OP-ED: THE LEBANESE REVOLUTION MUST ABOLISH THE KAFALA SYSTEM

November 21/2019 – Under Lebanon’s horrific Kafala (‘sponsorship’) system, the legal status of migrant domestic workers is tied to that of their employers. In effect this means that if, out of desperation, she flees the house, she automatically becomes an illegal alien. On the streets of Lebanon, she can find herself as vulnerable, if not more so, than in the abusive household that she fled. And if caught, she could be thrown in prison. In some, but by no means rare, cases, these women end up killing themselves or getting killed.

This bleak image is the daily reality of countless migrant domestic workers in Lebanon, who are estimated to be between 250,000 and 300,000 in a country of around 5-6 million people. More recently, the arrival in Addis Abeba of seven corpses from Lebanon, documented by Zecharias Zelalem for Addis Standard, once again highlighted the dangerous nature of working conditions for migrant domestic workers in Lebanon.

The lives of women like Lediya Bekele, Woinshet Nigusseie and Mekedes Gadisa and girls like Agere Mandefrot (who was only 16 when she started working in Lebanon), four of the seven documented by Zelalem, rarely get press coverage in Lebanon.

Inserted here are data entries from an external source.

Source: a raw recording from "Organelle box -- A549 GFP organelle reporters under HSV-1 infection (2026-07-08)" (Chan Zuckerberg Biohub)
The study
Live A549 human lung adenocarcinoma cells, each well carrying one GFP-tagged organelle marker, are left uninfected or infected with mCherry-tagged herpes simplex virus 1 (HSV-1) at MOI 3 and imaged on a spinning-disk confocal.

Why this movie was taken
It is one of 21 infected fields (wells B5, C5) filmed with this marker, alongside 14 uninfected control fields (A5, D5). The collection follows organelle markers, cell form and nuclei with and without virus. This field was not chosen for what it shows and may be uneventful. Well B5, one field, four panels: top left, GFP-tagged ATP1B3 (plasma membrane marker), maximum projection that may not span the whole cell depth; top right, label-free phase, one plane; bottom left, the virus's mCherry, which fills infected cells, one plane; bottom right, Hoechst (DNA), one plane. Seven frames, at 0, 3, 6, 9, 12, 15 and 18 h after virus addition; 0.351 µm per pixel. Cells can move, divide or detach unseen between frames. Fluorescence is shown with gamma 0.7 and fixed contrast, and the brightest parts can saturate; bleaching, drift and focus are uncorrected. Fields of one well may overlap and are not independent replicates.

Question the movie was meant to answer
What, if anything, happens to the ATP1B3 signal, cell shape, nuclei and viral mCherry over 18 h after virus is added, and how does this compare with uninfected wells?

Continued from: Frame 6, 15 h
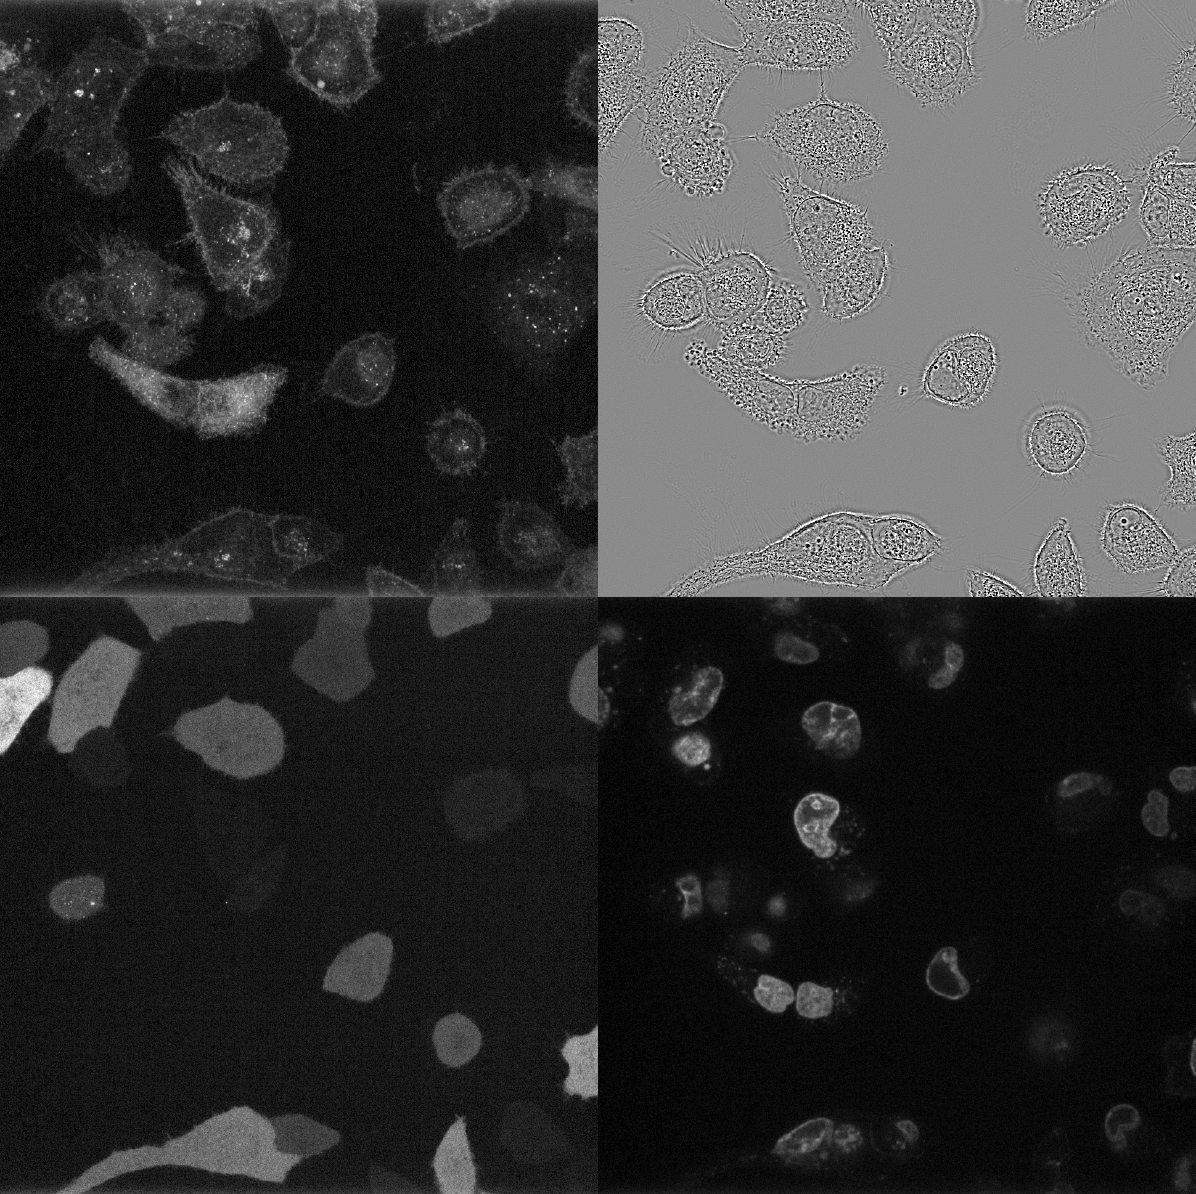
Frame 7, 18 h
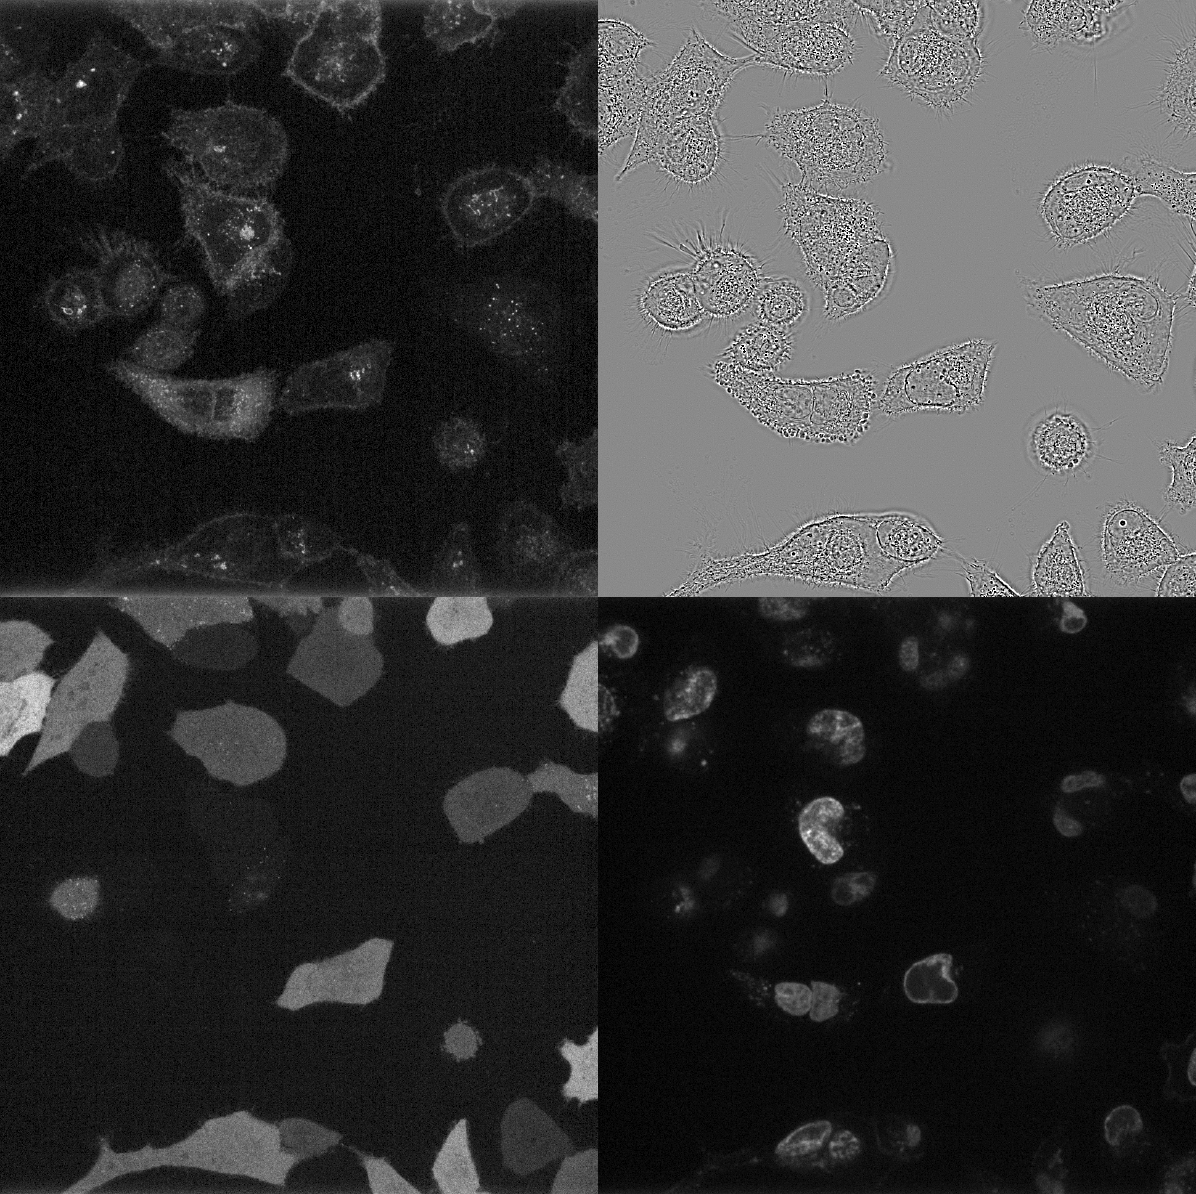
Infection is maturing in the late starters, without visible lysis. The oval cell that was only faintly mCherry-positive at 15 h is now clearly positive, as is its neighbour. Two chromatin caps flank its Hoechst-poor centre, over which ATP1B3 puncta cluster. One nucleus split by an expanding replication compartment would explain this, but so would two nuclei: the small round cell that touched it at 12 h has not been separately visible since. Golgi or endosomal membrane may have gathered between them.

The formerly isolated positive cell has flattened and reached the ATP1B3-rich daughters, while its nucleus remains a thin chromatin rim. Infected cells can therefore still respread and move, so rounding isn't a one-way step here. The daughters keep filled nuclei and remain mCherry-negative. In contrast, the lone rounded positive cell has a smaller, spiky mCherry profile, consistent with further contraction or blebbing, though focus may contribute.

The clustered cells have rounded further apart. One is strongly positive and two more have just risen above background, so some rounding preceded visible reporter in cells that were probably infected. Uninfected D5 cells instead spread into a nearly continuous sheet, so retraction is linked to the infected wells. ATP1B3 persists at many cell edges, but its mean has fallen to about a quarter of the start; D5 cells keep at least about 85%, so bleaching is at most a small part.

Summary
HSV-1 must deliver its genome, express its genes and then rebuild the nucleus and membranes for virion production. These A549 cells ran that programme asynchronously. mCherry was absent at 0–3 h, just detectable in about three cells at 6 h, strong in at least five by 9 h, and present in most cells in view by 18 h, probably through staggered onset, although the latest could be second-round infections. Most cells were spread and motile at first, and several had contracted by 6 h. Contraction did not track the reporter: the large binucleate cell shrank, respread and stayed mCherry-negative to 18 h. Several positive cells developed marginated or broken-up chromatin from 12 h, probably because viral replication compartments expanded. One mCherry-negative cell apparently divided by 12 h. A spread cell and one of two apposed neighbours came to share even mCherry by 9 h, possibly by fusion. The island separated, but at least one infected cell later respread. ATP1B3 (the pump's β3 subunit) remained at many surfaces while its diffuse signal fell and puncta beside nuclei stood out. No lysis was evident.

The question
The movie, set beside two uninfected D5 fields, answers much of it. mCherry is clear: about 4% of cell-covered area at 6 h, 16% at 9 h and 59% at 18 h; D5 stays at background. Nuclear change is clear at 15–18 h, when several positive cells have chromatin rims, bands or strands; D5 nuclei stay filled and mitoses continue. Cells contract and separate from 6 h, whereas D5 cells multiply and spread to near confluence, so retraction goes with the infected wells even where mCherry is not yet visible. Mean ATP1B3 falls to about a quarter by 18 h, as in two other infected fields (B5, C5), but to no less than about 85% in D5. Bleaching is therefore not the main cause; host shutoff, degradation and trafficking remain unseparated. The brightest puncta hold their level from 9 h while the diffuse signal falls, so part of the punctate look is loss around them. The A5 field checked showed no in-focus cell layer, and few fields were compared.

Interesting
1. ATP1B3 clusters sit in nuclear hollows: beside the curved nucleus in the island, at the respread cell's notch, and between the oval cell's two caps at 18 h. The curved nucleus was already indented by 3–6 h, long before its cell turned faintly mCherry-positive at 15 h. A Golgi or endosomal hub may indent the nucleus, so not every Hoechst-poor gap need be a replication compartment. Moderately sure of the association, unsure of cause. Test with ICP8, Golgi and lamin labels in z-stacks.

2. Four clustered cells round up; by 18 h one is strongly mCherry-positive and two only just above background. Delayed reporter in infected cells is the simplest reading; secreted signals or lost mechanical support could add to it. Sure of the lag, unsure why. Test with ICP4 staining, UV-inactivated virus and conditioned medium.

3. The dividing cell's ATP1B3 rose by 9 h and stayed high in its mCherry-negative daughters, while their former neighbour lost ATP1B3 and became strongly positive. In other work, cells late in the cycle started HSV-1 expression less often, and about 70% of infected cells that divided made no further reporter (PMC5676043), so cell-cycle position may explain this better than ATP1B3 level. Speculative from one family. Test by tracking cell cycle and counting incoming genomes.

With the exception of occasional print coverage and rare TV interventions in the form of investigations, migrant domestic workers in Lebanon are commonly rendered invisible. Even Nigusseie, who died on October 31st at Beirut’s Rafic Hariri International Airport prior to boarding to return to Ethiopia after suffering in Lebanon, received no coverage in the Lebanese press.